Le discours autour de la « violence » dans les établissements scolaires a fait son retour, et le gouvernement propose d’envoyer des flics dans les bahuts. Mais de quelle violence parle-t-on ?

Les indicateurs officiels, nationaux ou internationaux, le disent : en France, le lien entre milieu social et résultats scolaires est parmi l’un des plus élevé des pays de l’OCDE. 

Priorité à la répression ?

Le rapport PISA (Programme international pour le suivi des acquis des élèves) montre que les élèves issus d’un milieu socio-économique défavorisé ont enregistré 118 points de moins en sciences que ceux issus d’un milieu favorisé, l’équivalent de presque quatre années de scolarité. Une étude du Cnesco, le Conseil national de l’évaluation du système scolaire, montre en outre qu’un élève d’un quartier défavorisé réussit deux fois moins qu’un élève de quartier favorisé. 
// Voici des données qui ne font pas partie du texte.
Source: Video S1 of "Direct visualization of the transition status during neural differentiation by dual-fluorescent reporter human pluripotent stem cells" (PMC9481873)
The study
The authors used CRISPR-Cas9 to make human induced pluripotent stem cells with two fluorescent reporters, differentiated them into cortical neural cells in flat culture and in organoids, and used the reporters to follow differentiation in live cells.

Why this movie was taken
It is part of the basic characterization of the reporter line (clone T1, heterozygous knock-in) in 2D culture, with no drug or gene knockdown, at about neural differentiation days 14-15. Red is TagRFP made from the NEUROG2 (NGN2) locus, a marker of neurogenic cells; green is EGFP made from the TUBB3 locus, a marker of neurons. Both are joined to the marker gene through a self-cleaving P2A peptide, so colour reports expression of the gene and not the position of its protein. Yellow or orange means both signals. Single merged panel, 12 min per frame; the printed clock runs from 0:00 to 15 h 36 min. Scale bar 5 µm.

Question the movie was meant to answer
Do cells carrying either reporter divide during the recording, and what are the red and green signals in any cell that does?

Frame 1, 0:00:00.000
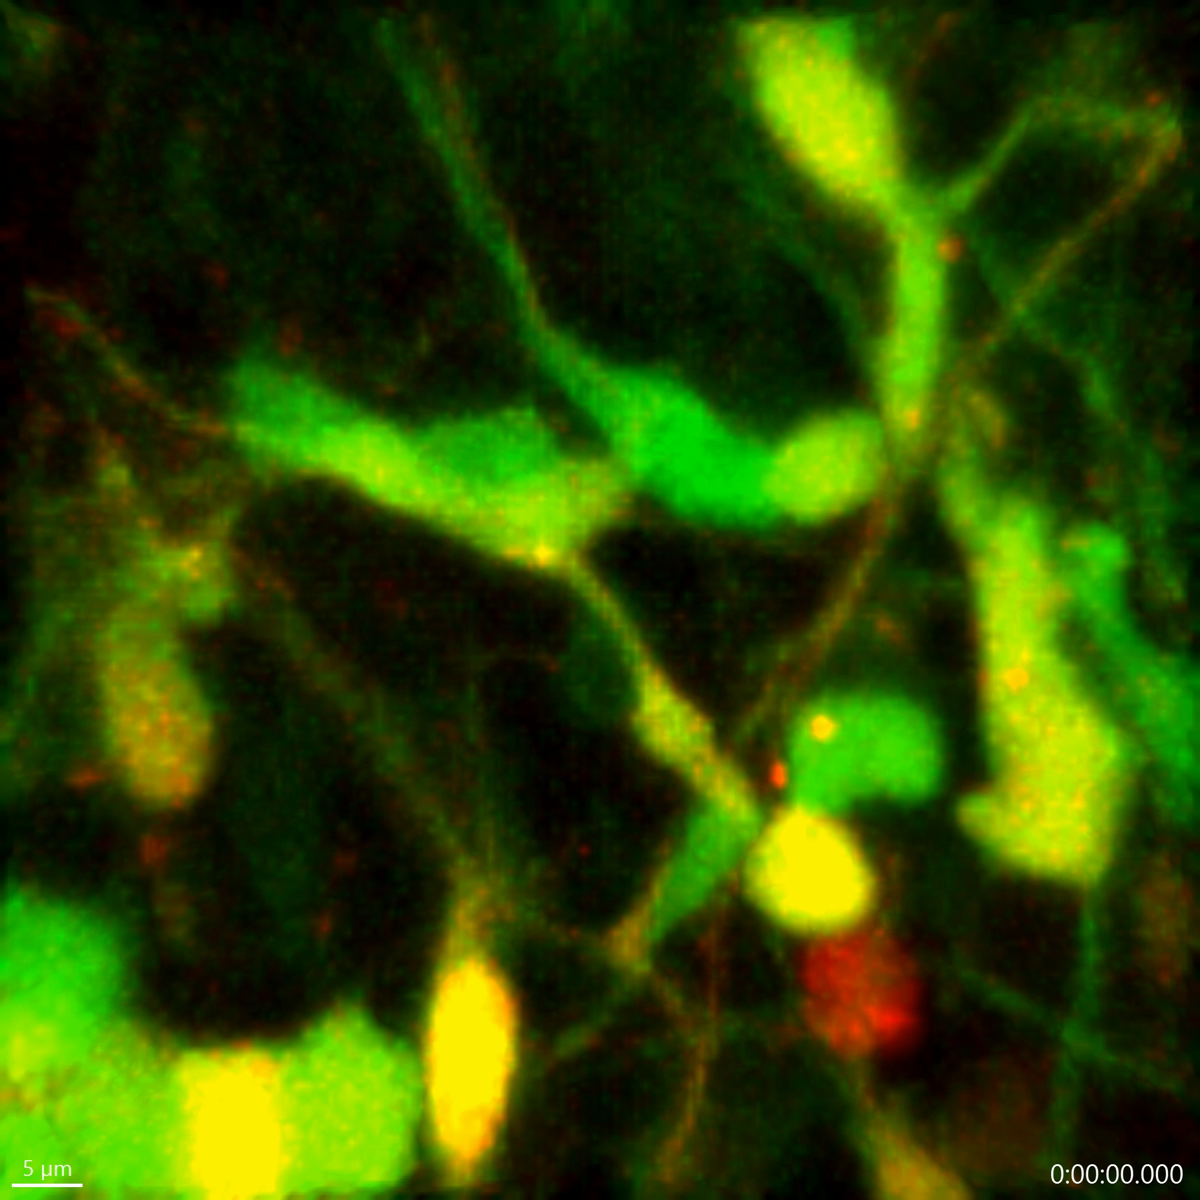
These are human iPSC-derived cortical cells at about differentiation day 14-15, when neural progenitors are giving rise to neurons. From other work, NEUROG2 is a proneural transcription factor, switched on transiently in progenitors, that activates neuronal genes and promotes cell-cycle exit; TUBB3, a neuronal tubulin, normally follows as the cell commits. P2A releases TagRFP and EGFP as separate proteins that fill the cell. Because fluorescent proteins mature slowly and persist, TagRFP probably also marks cells that have recently stopped transcribing NEUROG2. The movie asks whether any reporter-positive cell can still divide, which would mean that turning on these genes does not immediately end proliferation.

The culture is already caught across this transition. One rounded cell carries TagRFP with little EGFP, as expected early in neurogenesis, and touches a round cell strong in both reporters. Many cells carry both in varying ratios, while others are dominated by EGFP, consistent with later neurons. Several have elongated somata and long, thin processes, so they have polarized and are extending neurites; a spindle-shaped cell strong in both reporters tapers into one such process. Dark gaps may hold unlabelled progenitors. No cell is visibly dividing, and roundness alone cannot distinguish approaching mitosis from a compact or dying cell.

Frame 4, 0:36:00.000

Alors pas de scoop, dira-t-on. Tout cela se sait depuis depuis au moins l’époque de la création des Zones d’éducation prioritaire dans les années 1980 qui, face au constat du lien entre milieu social et résultats scolaires, devaient donner davantage de moyens aux écoles et établissements des quartiers populaires. Mais c’est quand une situation de violence vient à cristalliser toutes les inégalités que ministres et gouvernements font mine de s’intéresser au phénomène. Et avec Blanquer, autant dire que les équipes pédagogiques et les élèves n’ont qu’à bien se tenir, car son idée de génie c’est : des flics dans les écoles !
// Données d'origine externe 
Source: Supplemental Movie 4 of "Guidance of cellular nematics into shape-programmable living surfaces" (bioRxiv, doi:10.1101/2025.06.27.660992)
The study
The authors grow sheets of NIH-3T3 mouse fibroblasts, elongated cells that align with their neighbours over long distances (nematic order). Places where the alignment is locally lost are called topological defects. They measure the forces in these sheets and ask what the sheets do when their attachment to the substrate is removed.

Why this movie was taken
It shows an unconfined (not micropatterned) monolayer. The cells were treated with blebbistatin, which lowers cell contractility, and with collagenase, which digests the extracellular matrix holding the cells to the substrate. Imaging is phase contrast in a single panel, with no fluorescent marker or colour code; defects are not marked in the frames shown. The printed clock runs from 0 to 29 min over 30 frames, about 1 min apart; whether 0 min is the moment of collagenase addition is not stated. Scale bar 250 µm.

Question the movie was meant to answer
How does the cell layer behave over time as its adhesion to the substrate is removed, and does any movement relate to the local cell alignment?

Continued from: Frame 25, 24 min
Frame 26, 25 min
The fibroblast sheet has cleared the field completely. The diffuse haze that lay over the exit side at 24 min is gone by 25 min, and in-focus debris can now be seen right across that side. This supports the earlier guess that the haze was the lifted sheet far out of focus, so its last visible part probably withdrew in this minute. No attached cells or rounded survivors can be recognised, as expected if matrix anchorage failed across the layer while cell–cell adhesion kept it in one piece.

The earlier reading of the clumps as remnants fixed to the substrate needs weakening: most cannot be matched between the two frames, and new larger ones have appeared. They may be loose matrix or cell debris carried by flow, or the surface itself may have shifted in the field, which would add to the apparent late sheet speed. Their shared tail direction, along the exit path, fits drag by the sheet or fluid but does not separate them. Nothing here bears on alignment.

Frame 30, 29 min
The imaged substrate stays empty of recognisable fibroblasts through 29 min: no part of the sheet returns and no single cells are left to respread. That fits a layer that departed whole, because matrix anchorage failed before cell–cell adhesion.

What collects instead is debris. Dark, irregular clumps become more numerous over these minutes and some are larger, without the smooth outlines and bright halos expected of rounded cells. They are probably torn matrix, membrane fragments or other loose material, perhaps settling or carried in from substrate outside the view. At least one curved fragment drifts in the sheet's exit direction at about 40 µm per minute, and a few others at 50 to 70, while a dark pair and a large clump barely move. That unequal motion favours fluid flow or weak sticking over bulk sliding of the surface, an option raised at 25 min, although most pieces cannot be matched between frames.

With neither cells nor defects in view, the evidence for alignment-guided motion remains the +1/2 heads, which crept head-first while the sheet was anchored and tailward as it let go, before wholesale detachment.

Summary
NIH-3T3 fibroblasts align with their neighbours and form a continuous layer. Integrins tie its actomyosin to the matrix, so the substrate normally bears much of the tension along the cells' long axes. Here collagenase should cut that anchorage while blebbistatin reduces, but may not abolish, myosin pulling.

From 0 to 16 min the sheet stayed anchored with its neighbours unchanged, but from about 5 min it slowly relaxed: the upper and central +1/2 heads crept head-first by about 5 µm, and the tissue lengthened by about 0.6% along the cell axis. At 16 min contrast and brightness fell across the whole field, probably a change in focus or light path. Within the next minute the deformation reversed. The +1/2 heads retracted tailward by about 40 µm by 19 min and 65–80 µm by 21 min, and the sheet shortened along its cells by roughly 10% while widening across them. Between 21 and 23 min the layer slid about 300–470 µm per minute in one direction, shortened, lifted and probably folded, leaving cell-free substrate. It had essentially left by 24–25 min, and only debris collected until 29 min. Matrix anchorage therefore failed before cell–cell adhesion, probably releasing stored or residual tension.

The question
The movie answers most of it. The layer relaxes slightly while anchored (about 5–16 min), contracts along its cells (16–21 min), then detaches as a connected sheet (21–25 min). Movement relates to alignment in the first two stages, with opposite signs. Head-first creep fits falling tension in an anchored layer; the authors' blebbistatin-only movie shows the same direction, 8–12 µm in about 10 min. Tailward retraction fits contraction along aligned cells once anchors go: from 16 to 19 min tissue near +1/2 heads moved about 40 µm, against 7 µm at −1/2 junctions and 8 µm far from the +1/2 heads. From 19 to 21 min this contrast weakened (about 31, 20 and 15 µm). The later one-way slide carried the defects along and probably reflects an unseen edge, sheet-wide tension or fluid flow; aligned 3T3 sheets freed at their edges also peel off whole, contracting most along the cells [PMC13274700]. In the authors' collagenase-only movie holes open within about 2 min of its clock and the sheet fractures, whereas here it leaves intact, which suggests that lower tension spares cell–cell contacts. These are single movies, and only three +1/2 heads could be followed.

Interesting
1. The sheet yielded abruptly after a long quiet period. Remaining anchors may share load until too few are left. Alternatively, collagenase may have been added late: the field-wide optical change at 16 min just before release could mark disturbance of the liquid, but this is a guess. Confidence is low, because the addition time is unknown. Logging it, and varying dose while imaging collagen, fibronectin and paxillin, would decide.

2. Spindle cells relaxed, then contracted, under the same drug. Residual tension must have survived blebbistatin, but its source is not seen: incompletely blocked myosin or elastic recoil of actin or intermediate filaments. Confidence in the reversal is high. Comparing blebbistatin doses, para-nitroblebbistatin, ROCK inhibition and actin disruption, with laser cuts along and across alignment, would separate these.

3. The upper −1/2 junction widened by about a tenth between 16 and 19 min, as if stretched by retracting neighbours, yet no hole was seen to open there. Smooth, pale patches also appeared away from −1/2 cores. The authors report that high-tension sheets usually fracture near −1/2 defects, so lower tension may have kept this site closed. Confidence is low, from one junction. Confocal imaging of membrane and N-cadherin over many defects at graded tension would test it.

La semaine dernière, une large part de l’actualité médiatique s’est focalisée sur la vidéo montrant un élève menaçant son enseignante avec un pistolet factice dans un lycée de Créteil. Le ministre de l’Éducation a sauté sur l’occasion pour distiller son venin réactionnaire sur le nécessaire retour de l’autorité dans les établissements publics. Bientôt il y aura plus de prisons que d’écoles ! 

De quelle violence parle-t-on ?

La violence frappe d’abord les milliers de jeunes qui sont exclus du système scolaire chaque année, après la 3e ou après le bac, ceux et celles qui sont mal orientés, envoyés dans des filières non choisies, celles et ceux des établissements les plus populaires, serrés comme des sardines à plus de 30, parfois dès la maternelle ! C’est aussi la violence envers les enseignantEs, victimes des suppressions de postes, de conditions de travail dégradées d’année en année, du temps de travail qui s’alourdit.

La violence physique existe dans les écoles, et les équipes éducatives et les personnels des établissements scolaires sont les mieux placés pour le savoir. Mais quand ils la dénoncent comme étant la conséquence d’un délitement social profond dû à la crise de l’économie capitaliste et aux politiques de casse du service public de l’éducation, ils ne reçoivent que mépris et silence des différents gouvernements qui continuent de plus belle à tailler dans le vif ! 

La journée de grève dans l’éducation le lundi 12 novembre doit marquer le point de départ d’une bataille déterminée pour la défense du service public d’éducation, par la création massive de postes de fonctionnaires enseignantEs, de médecins scolaires, d’infirmières, de psychologues, de personnels qualifiés pour s’occuper de jeunes enfants en maternelle, pour la titularisation de l’ensemble des précaires de ce secteur, pour le classement en éducation prioritaire des établissements qui le réclament dans le premier et le second degré, incluant les lycées. Et le 12 ne doit être qu’un début pour la construction d’une grève prolongée de la maternelle à l’université.